| Summary | National Percentile | Rank vs Metro |
|---|---|---|
| Housing | 81st | Best |
| Demographics | 90th | Best |
| Amenities | 91st | Best |
Multifamily Valuation
| Property Details | |
|---|---|
| Address | 216 W Imperial Ave, El Segundo, CA, 90245, US |
| Region / Metro | El Segundo |
| Year of Construction | 1976 |
| Units | 23 |
| Transaction Date | 2012-03-29 |
| Transaction Price | $3,880,000 |
| Buyer | Farzin Khalkali |
| Seller | Mattie Evans |
216 W Imperial Ave El Segundo 23-Unit Multifamily Investment
High renter concentration and a high-cost ownership market support durable tenant demand in this El Segundo urban core location, according to WDSuite’s CRE market data.

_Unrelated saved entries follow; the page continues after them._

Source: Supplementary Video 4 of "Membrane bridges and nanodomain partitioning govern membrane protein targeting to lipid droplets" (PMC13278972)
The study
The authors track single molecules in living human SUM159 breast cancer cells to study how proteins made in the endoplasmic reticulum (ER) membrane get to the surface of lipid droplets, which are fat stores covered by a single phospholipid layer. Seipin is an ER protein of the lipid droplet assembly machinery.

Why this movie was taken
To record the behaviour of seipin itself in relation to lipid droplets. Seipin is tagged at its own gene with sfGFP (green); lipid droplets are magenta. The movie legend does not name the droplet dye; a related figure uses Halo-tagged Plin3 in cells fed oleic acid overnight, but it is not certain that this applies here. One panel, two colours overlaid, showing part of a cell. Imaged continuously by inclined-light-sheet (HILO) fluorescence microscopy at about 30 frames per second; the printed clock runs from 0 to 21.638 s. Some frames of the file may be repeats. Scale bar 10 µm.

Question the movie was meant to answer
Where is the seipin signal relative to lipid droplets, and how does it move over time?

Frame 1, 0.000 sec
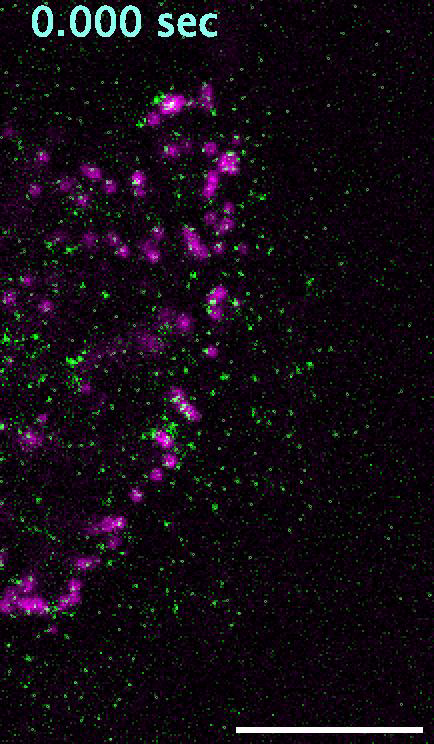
This cell holds a stock of already formed lipid droplets, with seipin spread through its ER as discrete foci, some beside droplets and others apart from them. Each droplet is a neutral-fat core under a phospholipid monolayer. Other work shows that human seipin assembles into a ring of about eleven subunits in the ER membrane, where, with its partner LDAF1, it helps triglyceride condense into a droplet and then stays at the neck joining droplet to ER. Such a neck could let membrane proteins pass from the ER bilayer to the droplet monolayer, or restrict them. Because sfGFP is on the endogenous gene, the foci report seipin at native levels, and a ring carrying many tags should appear as a compact spot.

Here droplets lie singly or in short clusters, many along an arc that may border the nucleus or a thicker cell region. Several carry a seipin focus at their edge or overlapping them, as on the paired droplets and the short chain, while other foci have no detectable droplet, including some in the sparser periphery. Isolated bright pixels are partly camera noise, so only compact clusters are convincing. One frame cannot separate attachment from chance overlap; the coming seconds will test whether droplet-associated seipin stays put while free seipin roams the ER.

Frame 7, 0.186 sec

El Segundo’s neighborhood scores are competitive among Los Angeles neighborhoods, with an A+ rating and a rank of 19 out of 1,441 — placing it in the top quartile nationally by WDSuite’s measures. The submarket combines strong incomes and a deep renter base with lifestyle amenities that help sustain leasing performance.

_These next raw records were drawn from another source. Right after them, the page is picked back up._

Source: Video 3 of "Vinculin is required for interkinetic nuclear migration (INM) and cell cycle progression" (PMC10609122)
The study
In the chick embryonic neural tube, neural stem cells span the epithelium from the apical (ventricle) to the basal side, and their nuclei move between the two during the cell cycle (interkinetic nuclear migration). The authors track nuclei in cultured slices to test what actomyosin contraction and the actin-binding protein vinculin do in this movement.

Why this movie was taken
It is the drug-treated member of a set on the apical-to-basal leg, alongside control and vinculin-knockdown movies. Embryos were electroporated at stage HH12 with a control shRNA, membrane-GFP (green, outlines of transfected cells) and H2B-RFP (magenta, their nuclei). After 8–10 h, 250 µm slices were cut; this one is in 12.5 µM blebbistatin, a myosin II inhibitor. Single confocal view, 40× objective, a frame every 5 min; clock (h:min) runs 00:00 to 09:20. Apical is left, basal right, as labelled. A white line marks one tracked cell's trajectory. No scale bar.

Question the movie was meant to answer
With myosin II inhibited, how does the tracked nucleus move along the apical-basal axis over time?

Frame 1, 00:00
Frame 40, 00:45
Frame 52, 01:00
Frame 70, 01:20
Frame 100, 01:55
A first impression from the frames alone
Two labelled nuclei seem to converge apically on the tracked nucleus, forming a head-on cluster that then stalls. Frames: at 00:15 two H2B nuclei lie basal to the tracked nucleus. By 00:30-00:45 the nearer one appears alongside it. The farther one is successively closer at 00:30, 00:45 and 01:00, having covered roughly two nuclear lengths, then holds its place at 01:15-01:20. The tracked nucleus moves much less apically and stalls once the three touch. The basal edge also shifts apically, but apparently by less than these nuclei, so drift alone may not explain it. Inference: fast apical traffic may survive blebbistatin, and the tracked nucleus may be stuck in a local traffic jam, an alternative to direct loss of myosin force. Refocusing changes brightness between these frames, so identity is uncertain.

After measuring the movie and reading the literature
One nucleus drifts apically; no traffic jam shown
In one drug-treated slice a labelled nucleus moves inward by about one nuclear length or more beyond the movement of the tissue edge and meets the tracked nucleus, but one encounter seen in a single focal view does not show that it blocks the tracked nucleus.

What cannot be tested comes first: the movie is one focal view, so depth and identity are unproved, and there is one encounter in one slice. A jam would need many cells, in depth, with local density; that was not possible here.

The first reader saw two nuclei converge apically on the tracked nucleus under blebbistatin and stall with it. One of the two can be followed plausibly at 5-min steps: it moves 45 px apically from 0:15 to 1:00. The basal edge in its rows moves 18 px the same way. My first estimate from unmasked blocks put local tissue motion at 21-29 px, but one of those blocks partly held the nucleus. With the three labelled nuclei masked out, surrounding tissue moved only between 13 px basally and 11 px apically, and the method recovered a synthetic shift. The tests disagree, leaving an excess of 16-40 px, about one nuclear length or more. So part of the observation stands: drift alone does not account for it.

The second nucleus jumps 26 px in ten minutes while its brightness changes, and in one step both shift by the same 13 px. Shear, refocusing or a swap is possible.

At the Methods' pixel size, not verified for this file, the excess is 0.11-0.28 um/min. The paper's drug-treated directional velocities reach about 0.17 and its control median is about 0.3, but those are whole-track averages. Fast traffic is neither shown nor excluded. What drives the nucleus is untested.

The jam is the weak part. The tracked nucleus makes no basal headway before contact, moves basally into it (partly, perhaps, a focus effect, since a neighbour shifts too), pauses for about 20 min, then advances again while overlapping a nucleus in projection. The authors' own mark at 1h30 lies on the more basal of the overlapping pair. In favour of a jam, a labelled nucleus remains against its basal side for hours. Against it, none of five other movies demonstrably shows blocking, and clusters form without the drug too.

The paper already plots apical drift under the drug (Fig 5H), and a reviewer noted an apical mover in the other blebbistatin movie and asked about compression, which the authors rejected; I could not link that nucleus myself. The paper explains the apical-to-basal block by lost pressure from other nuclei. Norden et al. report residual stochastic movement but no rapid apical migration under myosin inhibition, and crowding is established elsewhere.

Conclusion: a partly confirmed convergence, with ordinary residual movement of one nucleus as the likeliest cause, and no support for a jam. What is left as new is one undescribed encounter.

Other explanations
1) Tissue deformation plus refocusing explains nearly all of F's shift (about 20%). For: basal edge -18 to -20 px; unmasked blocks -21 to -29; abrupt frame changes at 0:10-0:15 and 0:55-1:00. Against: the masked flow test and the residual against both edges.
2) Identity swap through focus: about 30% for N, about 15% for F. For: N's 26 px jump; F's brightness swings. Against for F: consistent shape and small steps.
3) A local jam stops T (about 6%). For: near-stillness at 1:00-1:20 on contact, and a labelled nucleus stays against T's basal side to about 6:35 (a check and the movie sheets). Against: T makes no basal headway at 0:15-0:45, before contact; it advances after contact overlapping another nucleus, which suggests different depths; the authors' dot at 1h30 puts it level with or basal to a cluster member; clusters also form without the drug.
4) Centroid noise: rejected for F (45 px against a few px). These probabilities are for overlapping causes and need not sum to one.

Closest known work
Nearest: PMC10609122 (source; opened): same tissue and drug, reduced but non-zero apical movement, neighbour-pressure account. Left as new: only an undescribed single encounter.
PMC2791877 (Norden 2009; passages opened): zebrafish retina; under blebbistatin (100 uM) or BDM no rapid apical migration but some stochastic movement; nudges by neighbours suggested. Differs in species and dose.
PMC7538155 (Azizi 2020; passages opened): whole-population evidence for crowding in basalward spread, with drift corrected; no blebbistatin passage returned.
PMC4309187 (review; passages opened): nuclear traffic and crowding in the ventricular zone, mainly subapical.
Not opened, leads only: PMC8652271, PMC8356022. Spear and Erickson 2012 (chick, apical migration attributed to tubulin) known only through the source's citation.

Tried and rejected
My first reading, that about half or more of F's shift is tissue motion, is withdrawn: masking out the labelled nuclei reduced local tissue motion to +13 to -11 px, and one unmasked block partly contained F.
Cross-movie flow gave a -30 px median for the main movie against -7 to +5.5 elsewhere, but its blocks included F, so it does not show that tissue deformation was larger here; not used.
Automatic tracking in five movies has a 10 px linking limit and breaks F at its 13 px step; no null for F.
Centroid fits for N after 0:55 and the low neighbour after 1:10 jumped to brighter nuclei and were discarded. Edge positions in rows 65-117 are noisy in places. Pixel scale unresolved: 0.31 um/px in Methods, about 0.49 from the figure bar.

Amenities are a clear differentiator: restaurants and parks both track in the high national percentiles, with abundant cafes, pharmacies, and grocery options nearby. School quality stands out — average ratings are at the top of the metro (ranked 1 of 1,441) and in the highest national percentile — a factor that can enhance retention for family-oriented renters.

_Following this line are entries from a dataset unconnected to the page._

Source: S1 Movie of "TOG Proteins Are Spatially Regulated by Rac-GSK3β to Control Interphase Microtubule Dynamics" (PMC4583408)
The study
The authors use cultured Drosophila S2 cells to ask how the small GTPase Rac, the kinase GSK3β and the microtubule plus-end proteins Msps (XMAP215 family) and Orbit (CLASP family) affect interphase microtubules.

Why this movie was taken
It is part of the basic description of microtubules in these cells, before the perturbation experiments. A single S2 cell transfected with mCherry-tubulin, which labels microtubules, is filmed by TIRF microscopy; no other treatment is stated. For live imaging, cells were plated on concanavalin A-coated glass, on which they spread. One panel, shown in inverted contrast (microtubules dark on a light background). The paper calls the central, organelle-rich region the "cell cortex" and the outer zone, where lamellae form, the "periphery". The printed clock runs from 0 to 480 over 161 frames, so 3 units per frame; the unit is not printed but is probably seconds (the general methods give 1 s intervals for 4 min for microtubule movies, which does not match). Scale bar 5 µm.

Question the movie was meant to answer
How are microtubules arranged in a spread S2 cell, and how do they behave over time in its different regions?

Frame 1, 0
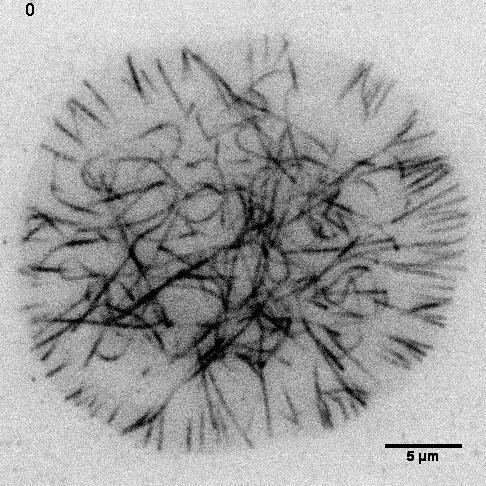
This Drosophila S2 cell has spread into a disc nearly 30 µm across on concanavalin A, and mCherry-tubulin reports the microtubules near its adherent surface. Microtubules are polar polymers of αβ-tubulin whose plus ends alternate between growth, pause and shortening. In other work, Msps speeds plus-end growth, Orbit favours pausing and rescue, and kinesin-1 can slide and bend whole microtubules. Interphase S2 cells are also known to nucleate microtubules largely without functional centrosomes. The study asks how Rac and GSK3β tune such regulators by region; this untreated cell supplies the baseline.

The array is already divided into two zones. In the organelle-rich centre, microtubules cross, curve and loop, with thick, dark tracks that are probably bundles, and no single aster dominates, which fits dispersed nucleation. Some rounded gaps may be organelles that microtubules skirt. In the periphery, microtubules are sparser, straighter and mostly radial, many ending close to the cell edge, probably with plus ends outward, though tubulin label cannot show polarity. Many look like short, isolated rods, but TIRF detects only the lowest 100–200 nm or so, so they may be the ends of longer microtubules descending toward the glass. One frame cannot reveal which ends are growing, pausing or shrinking.

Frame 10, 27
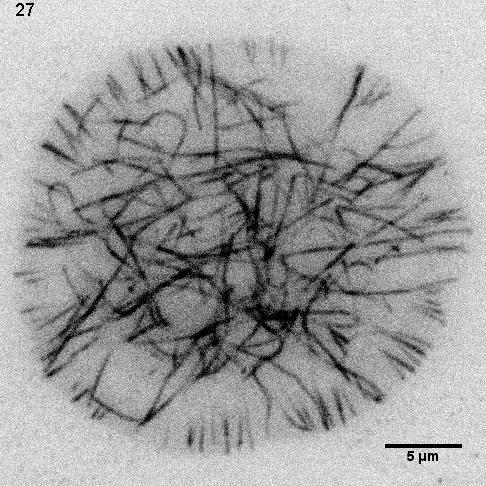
The microtubules of the central zone are being rearranged within tens of clock units, while the cell outline hardly changes. The thick diagonal bundle has given way to a shorter, bowed track beside a rounded gap. That gap persists as microtubules bend around it, which strengthens the organelle interpretation. A long transverse array has also assembled in focus across the upper centre, mainly between 6 and 18; growth, bundling, sliding or descent toward the glass could each contribute.

Near the edge, one lower-left microtubule bows until 15 but lies straight at 18 with its outer end still close to the margin, so a bending load was probably released before it lost length between 18 and 24. Just beside it, another microtubule extends straight toward the margin by about 2.5 µm between 9 and 18 while its inner end stays put. If the clock is in seconds, that is near 17 µm/min, and this one-ended extension suggests plus-end growth, though descent toward the glass is possible. Nearby, a microtubule or bundle formed an arc along the margin, then a sharp bend by 24, so it is probably under compression from growth or motor forces. Elsewhere, the peripheral fringe stays radial although individual rods change, which suggests turnover within a steady arrangement.

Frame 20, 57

Neighborhood economics are consistent with a high-cost ownership market. Median home values sit in the upper national percentiles, and the value-to-income ratio is elevated. For multifamily investors, this typically reinforces reliance on rental housing and supports pricing power, while the neighborhood rent-to-income ratio around 0.22 suggests affordability pressures are more manageable than in many coastal peers — an underpinning for lease stability and renewal probability.
Occupancy in the neighborhood is modestly above the national median based on WDSuite data, though it sits mid-pack for the Los Angeles metro. Importantly, 54% of housing units are renter-occupied — a high renter concentration (above the 90th percentile nationally) that points to a sizable tenant base and demand depth for professionally managed units.
Demographic statistics within a 3-mile radius indicate population and household growth over the past five years with further increases forecast, alongside a shift toward slightly smaller household sizes. Rising median and mean household incomes and an expanding share of higher-earning households suggest continued support for Class B/C renovations and professionally managed Class A/B communities, contributing to absorption and rent resilience.

Safety signals are mixed when benchmarked nationally. Overall crime metrics place the neighborhood below the national median for safety (around the 36th percentile), with property offense rates weaker than national norms. However, violent offense trends show year-over-year improvement and align closer to national mid-range percentiles, indicating incremental progress rather than deterioration, according to WDSuite’s data.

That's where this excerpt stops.